Me deslizo cuidadoso, como si fuera un fisgón que pretende inmiscuirse en la vibración y la historia que viven detrás de ese telón. Ese telón que pesa una tonelada si alguien lo quiere abrir sin Amor al Arte, mas se corre amable y liviano ante la reverencia de quien porte un alma  justa.

Me imagino entrando en el  silencio de la noche y encendiendo un candil o,  mejor, un farol de querosene, prescindiendo de la modernidad eléctrica de la que dispone el lugar.  La luz de vela o de combustible se lleva mejor con las Almas y la Historia.

Camino  por entre las mesas con un brazo en alto portando una antigua lámpara de kerosene Dietz, debe ser de principios del siglo XX. De un lado ilumina como un faro,  del reverso tiene un pequeño cristal circular rojo. Hoy me enfoca en partes de este recinto, alguna vez  habrá  sido el camino de algún carruaje.

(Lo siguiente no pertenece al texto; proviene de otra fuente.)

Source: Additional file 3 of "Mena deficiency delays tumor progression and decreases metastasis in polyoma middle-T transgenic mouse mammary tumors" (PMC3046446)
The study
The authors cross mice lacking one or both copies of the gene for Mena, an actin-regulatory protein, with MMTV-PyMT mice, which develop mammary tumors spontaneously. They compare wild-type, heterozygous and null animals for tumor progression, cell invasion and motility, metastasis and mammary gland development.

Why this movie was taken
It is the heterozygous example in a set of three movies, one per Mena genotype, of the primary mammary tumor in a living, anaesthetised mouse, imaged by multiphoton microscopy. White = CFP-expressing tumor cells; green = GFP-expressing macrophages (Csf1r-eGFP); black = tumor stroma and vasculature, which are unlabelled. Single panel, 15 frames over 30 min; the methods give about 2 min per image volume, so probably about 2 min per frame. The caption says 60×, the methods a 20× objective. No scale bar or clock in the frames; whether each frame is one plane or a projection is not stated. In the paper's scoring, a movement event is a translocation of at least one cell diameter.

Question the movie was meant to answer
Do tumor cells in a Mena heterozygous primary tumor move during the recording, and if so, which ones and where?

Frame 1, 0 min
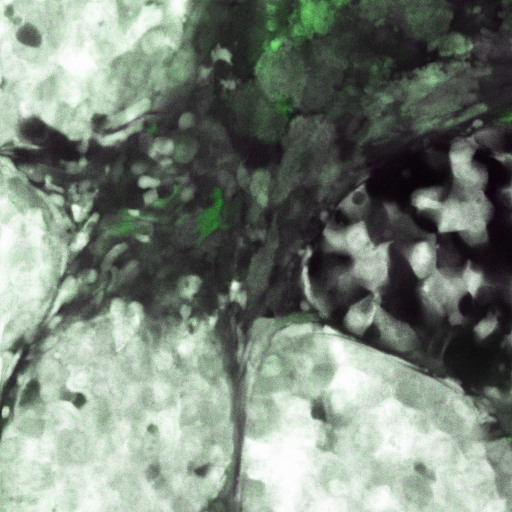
The tumor grows as nests of packed carcinoma cells divided by stroma, and the question is whether any of these cells are travelling. In PyMT tumors, other work shows that invasive cells leave such nests partly through a paracrine loop: macrophages supply EGF, tumor cells supply CSF-1, and each draws the other along. Mena sits downstream, binding actin filament barbed ends and delaying their capping so that protrusions extend; this heterozygous animal has one gene copy, which may or may not limit that step.

At the start, CFP-expressing cells fill several smooth-edged nests, separated by thin dark septa that probably contain matrix and vessels. The nest in the close-up is different: angular CFP-positive cells are interspersed with dark areas, which could be cells not expressing CFP, lumen or necrotic space. A thin, curved CFP-positive cell lines its margin. In the wider stroma between nests, small rounded and elongated CFP-positive cells lie singly or in clusters, near a few irregular, brightly GFP-positive cells that fit macrophages. The fainter, diffuse GFP-channel signal in the upper stroma is less certain and may include autofluorescence.

The isolated stromal cells and those at nest borders are the likeliest movers, but shape alone cannot show motility.

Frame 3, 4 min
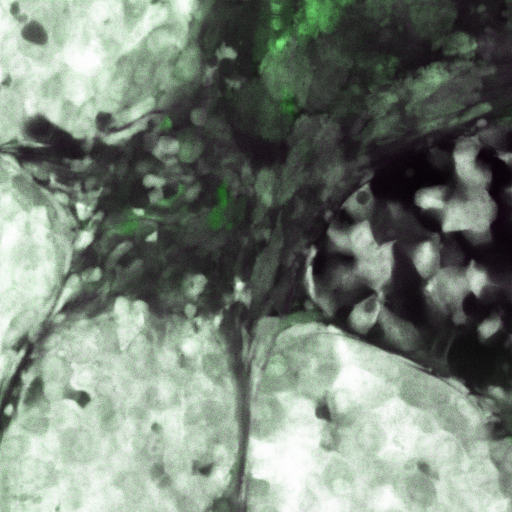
Over these 4 min the macrophages are the active cells, while the carcinoma nests hold still. The brightly GFP-positive macrophage in the central stroma draws in its broad, ragged side and becomes narrower and more compact, with a small rounded lobe beside its base by 2 min. This probably reflects actin-driven protrusion and retraction as it probes the matrix, although a slight focus change could also alter its outline. A smaller GFP-positive body by the upper nest shifts along the nest border, beyond the drift of the whole tissue.

Among the tumor cells, one rounded CFP-positive cell near that body shifts slightly in the same direction, by less than its own diameter, so it does not count as a movement event. The packed nests and the angular cells in the sparse nest keep their neighbours and shapes; their apparent displacement is shared tissue drift. Proximity alone does not show paracrine signalling, and this interval is too short to judge the effect of reduced Mena dosage.

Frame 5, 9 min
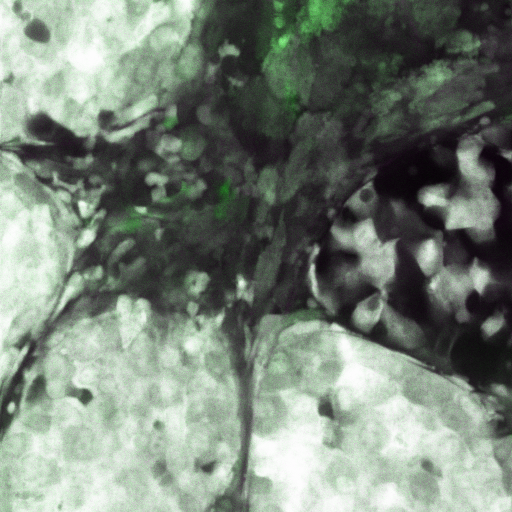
Motility stays confined to the stroma between nests, where macrophages keep remodelling and small CFP-positive cells shift or appear. At the border of the upper nest, a bright CFP-positive body appears by 6 min against the nest-facing side of the small GFP-positive macrophage and is still there at 9 min. It is probably a tumor cell or cell process coming up from another depth beside the macrophage, since it becomes bright within one 2-min step. The central macrophage stretches and pinches at its middle by 6 min, then by 9 min is shorter and jagged at its upper end, with a fainter base. It probably pulls its body upward, but its base may simply be leaving the focal plane.

Elsewhere in the stroma, a bright, wedge-shaped CFP-positive body shrinks and dims stepwise while neighbouring structures stay sharp, which suggests local retraction or movement in depth, though it could be a cell process or debris. The rounded CFP-positive cell below the upper nest edges farther and flattens on one side; since the start it has gone a little less than its own diameter beyond tissue drift, so it is close to, but not clearly, a movement event.

The sparse nest's angular cells keep their contacts and shapes, moving only with the tissue, which argues against active migration there so far.

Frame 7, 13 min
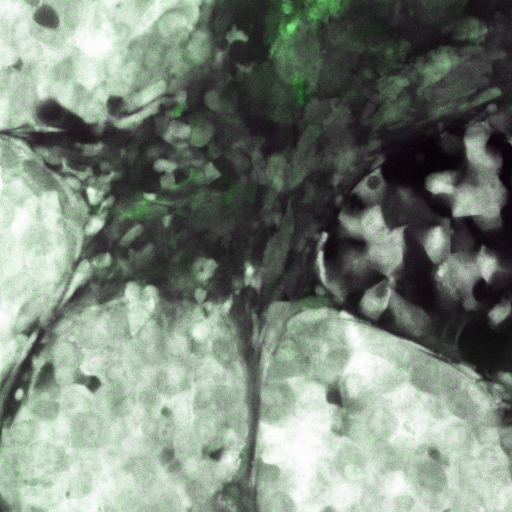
The liveliest site is still the central stroma, where the macrophage fades from its spot as a neighbouring CFP-positive cell changes shape. A dark gap already separated these two cells; between 9 and 11 min the macrophage's bright body thins to a faint rim on the far side of this gap, which now looks like a rounded space reaching into the macrophage's former place. By 13 min only a weak GFP-positive remnant remains below it. The macrophage has probably crawled or retracted out of the imaged depth, leaving fluid, matrix or an unlabelled cell in view. Surrounding cells stay sharp, which argues against general defocus, although the whole tissue also shifts more in these minutes than before, so a small change in depth is possible.

The small CFP-positive cell bordering this space, already bulging toward it at 9 min, becomes angular by 11 min, with a point facing the space, and holds that shape at 13 min. This probably reflects actin-driven protrusion, though tilting into the plane is possible. The timing suggests local remodelling, not proven signalling. Within this interval its advance beyond tissue drift is under one cell diameter.

Cells in the packed and sparse nests keep their neighbours and shift only with the tissue.

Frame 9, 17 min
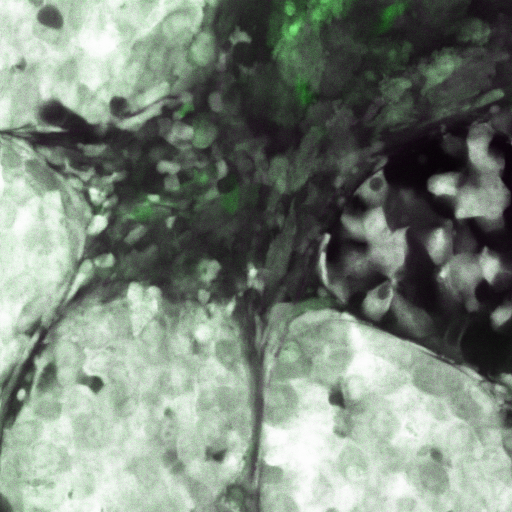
A tumor cell is now travelling in the central stroma while macrophages brighten around it. The small angular CFP-positive cell keeps its point until 15 min, then by 17 min becomes a narrow, upright body along the upper edge of the dark space. It probably retracts its protrusion and squeezes along this edge, although rotation or movement in depth could look alike. This step alone is under one diameter, but added to its earlier steps the cell now lies about one and a third of its own diameters from its starting place, beyond local tissue drift. If it is the same cell throughout, that meets the size of a movement event. A second CFP-positive body appears by 17 min along the lower edge of the space; it could be another tumor cell or a second lobe of the first.

Beneath the shrinking dark space, the weak GFP-positive remnant brightens by 15 min and forms a broader wedge by 17 min. With neighbouring structures still sharp, this fits a macrophage moving or extending through depth; it may be the one that faded earlier or another. In the upper stroma, an elongated GFP-positive body goes from barely visible at 15 min to bright at 17 min, probably another macrophage entering the plane rather than switching on its reporter so quickly.

The nests' cells keep their neighbours, showing no collective migration.

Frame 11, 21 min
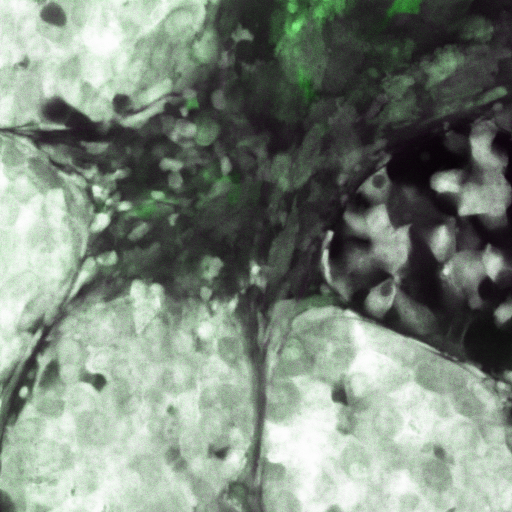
Cells are closing in on the rounded dark space of the central stroma, and a tumor cell comes into view elsewhere. The space has been narrowing since about 15 min; by 19 min it is clearly smaller, and by 21 min only a small remnant is left. The CFP-positive body along its lower edge lengthens and its tip advances into the space, with GFP signal along that tip, while the GFP-positive wedge dims at 21 min. A tumor cell and a macrophage process have probably spread together into a gap of fluid, loose matrix or an unlabelled cell, though movement in depth could do the same. This gradual filling argues against a fixed vessel.

In the stroma beside the left nest, a bright, compact CFP-positive body appears by 21 min next to a GFP-positive patch, where none was visible at 19 min. It most likely enters from another depth, so its path is unknown.

In the upper stroma, the recently appeared GFP-positive macrophage broadens, and its bulk advances away from the central stroma, farther than tissue drift, which supports active spreading or crawling. The narrow CFP-positive cell beside the closing gap stays upright and shifts little beyond the tissue. In both packed and sparse nests, carcinoma cells keep their contacts.

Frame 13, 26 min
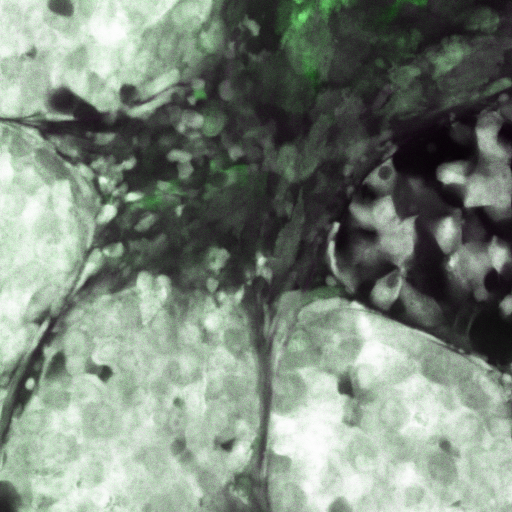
In the central stroma, tumor cells and a macrophage now occupy the place of the dark space, while the carcinoma cells of the nests stay put. By 24 min the space is reduced to a thin dark slit. The CFP-positive body that had pushed in from below becomes shorter, and the patchy GFP signal gathers into a narrow band along its upper edge that persists at 26 min, the wedge below having nearly gone. A macrophage is probably stretched along the tumor cell or the matrix there, though a slight change in depth could reveal a different part of it.

The upright CFP-positive cell beside this site becomes shorter and rounder by 24 min and edges a little farther the same way as before. It probably rounds up or tilts, and this adds to its earlier net displacement.

Near the left nest, the bright CFP-positive body that had recently come into view lengthens by about a quarter, its rear staying in place while its front extends toward the GFP-positive patch. That fits a tumor cell protruding alongside a macrophage, or more of the cell entering the plane. The upper stromal macrophage largely leaves the field, but shared drift explains much of that, so it is weak evidence for further crawling. Cells in the packed nests and the sparse nest keep their contacts and relative positions.

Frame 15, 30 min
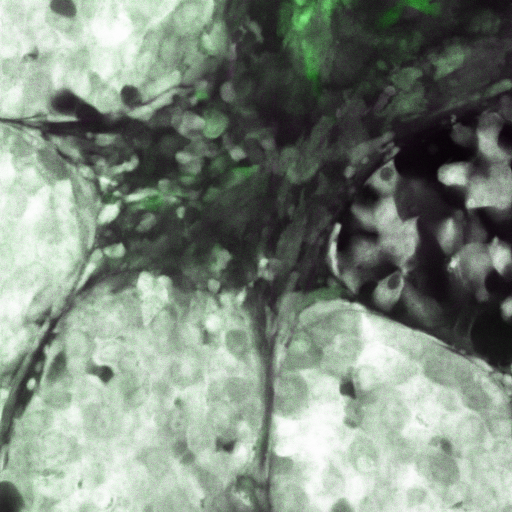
A tumor cell is stretching through the stroma beside a macrophage, while the carcinoma nests stay put through the end of the recording. The bright CFP-positive body near the left nest lengthens from 26 to 30 min to nearly twice its length; its rear end barely moves while its front advances about one cell diameter along the GFP-positive patch. This looks like protrusion rather than translocation of the whole cell. A slight depth shift could contribute: an oval cell in the sparse nest narrows and dims, and some GFP-positive structures brighten too.

The narrow GFP-positive band in the central stroma is little changed at 28 min, then by 30 min brightens into a pointed wedge, probably a macrophage extending. The upper macrophage shows more of itself as two arms spreading from the field's edge. The tissue hardly drifts in these minutes, so this is spreading or movement in depth, not shared displacement.

The small CFP-positive cell above the central band ends nearly two of its own diameters from where it began, beyond local drift, the clearest candidate for a tumor-cell movement event in this field. Packed and sparse nests keep their cell arrangements. Tumor-cell motility here is therefore sparse and stromal, and this movie alone cannot attribute that to reduced Mena dosage.

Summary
The tumor combines stable carcinoma nests with a changeable stroma. In other work, macrophage EGF and tumor-cell CSF-1 support tumor-cell motility [PMC5894135], and Mena opposes capping of actin barbed ends in protrusions [PMC5099927]; none of these signals was measured here. Throughout 0–30 min, cells in the packed nests and the sparse nest kept their neighbours while the tissue drifted together. The central macrophage narrowed by 4 min, shortened by 9 min and faded by 11–13 min, so that the dark gap beside it widened into its place. GFP-positive material returned below the gap by 17 min. The gap narrowed from about 15 min and was reduced to a slit by 24 min, filled by a CFP-positive body with a GFP-positive band along it. Whether this was one macrophage or several is uncertain. Another macrophage appeared in the upper stroma by 17 min and spread, and a small one moved along the upper nest border throughout. A small CFP-positive cell beside the gap became angular by 11 min, upright by 17 min and rounder by 24 min as it advanced. Near the left nest, a bright CFP-positive body appeared at 21 min and stretched to about twice its length by 30 min. Movement through depth could explain part of these changes.

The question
Yes, but few do, and they lie in the stroma near macrophages. There is no collective migration and no clear movement of a cell within a nest: the 0, 17 and 30 min frames preserve the nest arrangements. The small CFP-positive cell beside the central macrophage makes steps of less than a diameter in each interval, but they add up to about one and a third diameters by 17 min and nearly two by 30 min beyond local drift. I count it as one probable event, if it is the same cell throughout; its abrupt change of shape between 15 and 17 min is the weak point. The rounded cell below the upper nest moves a little less than one diameter, mostly in the first 6 min, and is borderline. The CFP-positive body near the left nest extends its front by about a diameter while its rear stays, which is protrusion, not a scored translocation. One heterozygous field cannot show what Mena dosage does.

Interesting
1. The dark space was there at the start as a gap between the small CFP-positive cell and the macrophage, reached into the macrophage's place by 11 min and nearly vanished by 24 min. It could be fluid, loose matrix or an unlabelled cell. I am confident it was filled by labelled cells, but not of its identity. Labelling plasma and leukocytes, with full depth stacks, would distinguish these.

2. The sparse nest held its angular CFP-positive cells in a stable arrangement despite large dark areas. Unlabelled tumor cells, lumen or necrosis could fill those areas. The stability is clear; the cause is not. Nuclear and death dyes, then histology of the same field, would test it.

3. Of two elongated CFP-positive bodies in the stroma at 0 and 9 min, one shortened to an oval by 17 min and the other faded to a faint patch. They could be cells retracting or leaving the plane. I am moderately sure of the change and unsure of active retraction. Depth-resolved tracking with membrane and actin reporters would test this.

La Luz baila nerviosa al ritmo de la llama dentro del reflector de latón. Lo primero que se enmarca en el haz de claridad es la imagen de Rubén Basoalto en el  afiche de Vox Dei que custodia la espalda del escenario. Quizá es el  brillo de la lámpara destellando contra los   cromados de la batería, pero juraría que Rubén me guiñó un ojo desde el  afiche. Lejos de inquietarme, aquel gesto me dio confianza para seguir explorando, en la penumbra, ese lugar que ya  había recorrido otras veces acompañado de Bocha y tantas personas Buenas que le dan vida.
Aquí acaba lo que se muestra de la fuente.